第一王子に、転生令嬢のハーブティーを


 そうなのだ。ニーナが自ら毒を飲んで倒れたなら──ノアはそうだと確信しているが──動機は何だろう。



 アリシアを陥れたとして、果たしてニーナに何の得があるのだろうか。むしろリスクが高すぎやしないか。

 死にはしないとはいえ、ニーナは二日ほど目を覚まさなかったというし、貴族の令嬢を陥れるようなことをして、露見したらただでは済まない。

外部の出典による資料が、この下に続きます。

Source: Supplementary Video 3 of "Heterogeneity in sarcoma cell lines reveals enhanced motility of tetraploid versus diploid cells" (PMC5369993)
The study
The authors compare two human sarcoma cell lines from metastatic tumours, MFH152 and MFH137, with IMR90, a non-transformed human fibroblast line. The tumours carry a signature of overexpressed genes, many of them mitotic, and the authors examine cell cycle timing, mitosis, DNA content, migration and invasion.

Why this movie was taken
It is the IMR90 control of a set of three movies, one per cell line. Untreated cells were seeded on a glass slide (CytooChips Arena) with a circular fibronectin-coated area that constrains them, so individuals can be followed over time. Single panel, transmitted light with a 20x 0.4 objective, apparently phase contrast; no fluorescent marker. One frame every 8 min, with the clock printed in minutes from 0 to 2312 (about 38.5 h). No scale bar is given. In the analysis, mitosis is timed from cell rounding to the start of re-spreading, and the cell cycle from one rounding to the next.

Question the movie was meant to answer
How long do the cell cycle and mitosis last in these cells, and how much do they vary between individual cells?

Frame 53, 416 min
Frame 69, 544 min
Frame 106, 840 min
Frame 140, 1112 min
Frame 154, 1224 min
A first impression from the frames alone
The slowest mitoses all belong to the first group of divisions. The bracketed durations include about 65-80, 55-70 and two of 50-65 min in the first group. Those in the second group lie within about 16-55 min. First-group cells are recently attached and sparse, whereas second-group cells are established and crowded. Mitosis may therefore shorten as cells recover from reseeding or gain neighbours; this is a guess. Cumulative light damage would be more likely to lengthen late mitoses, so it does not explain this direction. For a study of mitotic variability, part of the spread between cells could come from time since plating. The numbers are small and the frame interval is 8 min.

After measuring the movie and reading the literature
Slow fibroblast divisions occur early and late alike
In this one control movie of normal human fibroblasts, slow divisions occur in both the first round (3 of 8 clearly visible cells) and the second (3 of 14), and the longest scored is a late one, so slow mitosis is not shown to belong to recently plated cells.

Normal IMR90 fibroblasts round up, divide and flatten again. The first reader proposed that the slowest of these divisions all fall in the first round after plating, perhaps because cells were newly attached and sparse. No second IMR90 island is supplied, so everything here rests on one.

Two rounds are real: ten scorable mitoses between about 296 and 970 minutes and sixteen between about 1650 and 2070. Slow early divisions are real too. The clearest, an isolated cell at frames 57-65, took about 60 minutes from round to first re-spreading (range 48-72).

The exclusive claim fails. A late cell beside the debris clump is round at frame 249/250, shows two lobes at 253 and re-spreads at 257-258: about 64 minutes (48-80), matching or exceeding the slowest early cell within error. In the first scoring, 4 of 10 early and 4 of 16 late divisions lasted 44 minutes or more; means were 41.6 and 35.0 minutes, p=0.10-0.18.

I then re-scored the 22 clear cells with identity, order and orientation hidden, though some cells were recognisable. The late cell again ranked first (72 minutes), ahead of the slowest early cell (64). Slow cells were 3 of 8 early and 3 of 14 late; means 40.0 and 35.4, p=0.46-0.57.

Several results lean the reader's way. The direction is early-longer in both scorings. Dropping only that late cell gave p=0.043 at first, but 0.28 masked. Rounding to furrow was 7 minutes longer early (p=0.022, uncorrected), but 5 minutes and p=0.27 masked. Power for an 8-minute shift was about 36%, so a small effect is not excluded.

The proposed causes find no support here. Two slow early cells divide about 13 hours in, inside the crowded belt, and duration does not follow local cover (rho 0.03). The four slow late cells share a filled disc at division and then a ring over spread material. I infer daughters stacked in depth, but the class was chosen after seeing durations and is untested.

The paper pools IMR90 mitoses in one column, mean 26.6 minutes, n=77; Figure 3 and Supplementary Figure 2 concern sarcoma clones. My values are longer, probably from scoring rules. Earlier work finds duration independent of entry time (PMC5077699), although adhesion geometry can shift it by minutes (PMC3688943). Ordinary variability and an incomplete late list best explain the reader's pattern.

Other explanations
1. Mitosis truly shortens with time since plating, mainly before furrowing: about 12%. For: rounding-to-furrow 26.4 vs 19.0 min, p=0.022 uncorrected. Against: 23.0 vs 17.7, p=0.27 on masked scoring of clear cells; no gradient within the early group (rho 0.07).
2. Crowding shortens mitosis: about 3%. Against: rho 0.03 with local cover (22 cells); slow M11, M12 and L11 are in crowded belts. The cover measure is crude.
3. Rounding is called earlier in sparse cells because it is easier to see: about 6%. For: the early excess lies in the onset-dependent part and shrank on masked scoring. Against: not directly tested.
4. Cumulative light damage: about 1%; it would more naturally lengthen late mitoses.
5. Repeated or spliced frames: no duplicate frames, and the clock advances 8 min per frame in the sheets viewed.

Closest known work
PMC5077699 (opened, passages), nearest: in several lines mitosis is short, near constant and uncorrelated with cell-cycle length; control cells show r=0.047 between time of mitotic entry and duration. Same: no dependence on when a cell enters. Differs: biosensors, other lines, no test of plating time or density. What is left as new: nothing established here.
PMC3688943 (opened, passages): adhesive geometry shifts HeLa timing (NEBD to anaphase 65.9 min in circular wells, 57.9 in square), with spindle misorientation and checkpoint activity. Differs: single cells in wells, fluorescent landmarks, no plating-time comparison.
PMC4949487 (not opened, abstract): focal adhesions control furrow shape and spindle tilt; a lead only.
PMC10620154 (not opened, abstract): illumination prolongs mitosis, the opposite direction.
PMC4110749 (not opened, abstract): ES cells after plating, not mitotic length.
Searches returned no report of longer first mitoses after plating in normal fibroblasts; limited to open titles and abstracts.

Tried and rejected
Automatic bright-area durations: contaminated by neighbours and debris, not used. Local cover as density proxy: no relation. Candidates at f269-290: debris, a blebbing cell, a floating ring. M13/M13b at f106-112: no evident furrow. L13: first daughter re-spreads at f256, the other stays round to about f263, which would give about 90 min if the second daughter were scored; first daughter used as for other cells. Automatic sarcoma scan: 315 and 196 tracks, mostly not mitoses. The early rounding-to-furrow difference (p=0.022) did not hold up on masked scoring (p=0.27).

「彼女はヒロインなのよ。そんなことするはずないわ。わざわざそんなことをしなくたってハッピーエンドが待っているんだし」



 アリシアがポツリと独りごちた。



女主人公(ヒロイン)?ハッピーエンド?)



 断片的にしか聞き取れなかったが、突然ロマンス小説の話でもはじめたのだろうか。



 何にせよ、アリシアが精神的に疲れきっているのは間違いない。

 外に出るのが好きなアリシアが、ここ数日ずっと屋敷にこもりっぱなし。心の支えであったハーブティーには恐怖心を抱いてしまう。


 ノアは胸の前でグッと拳を握った。



「お嬢様。わたくしにお任せください」


「え?」


「お嬢様が心からの笑顔でいられる環境をつくる。それが、わたくしの仕事であり、貴女様への恩返しです」



 困惑したようなアリシアに、ノアは力強く微笑みかけた。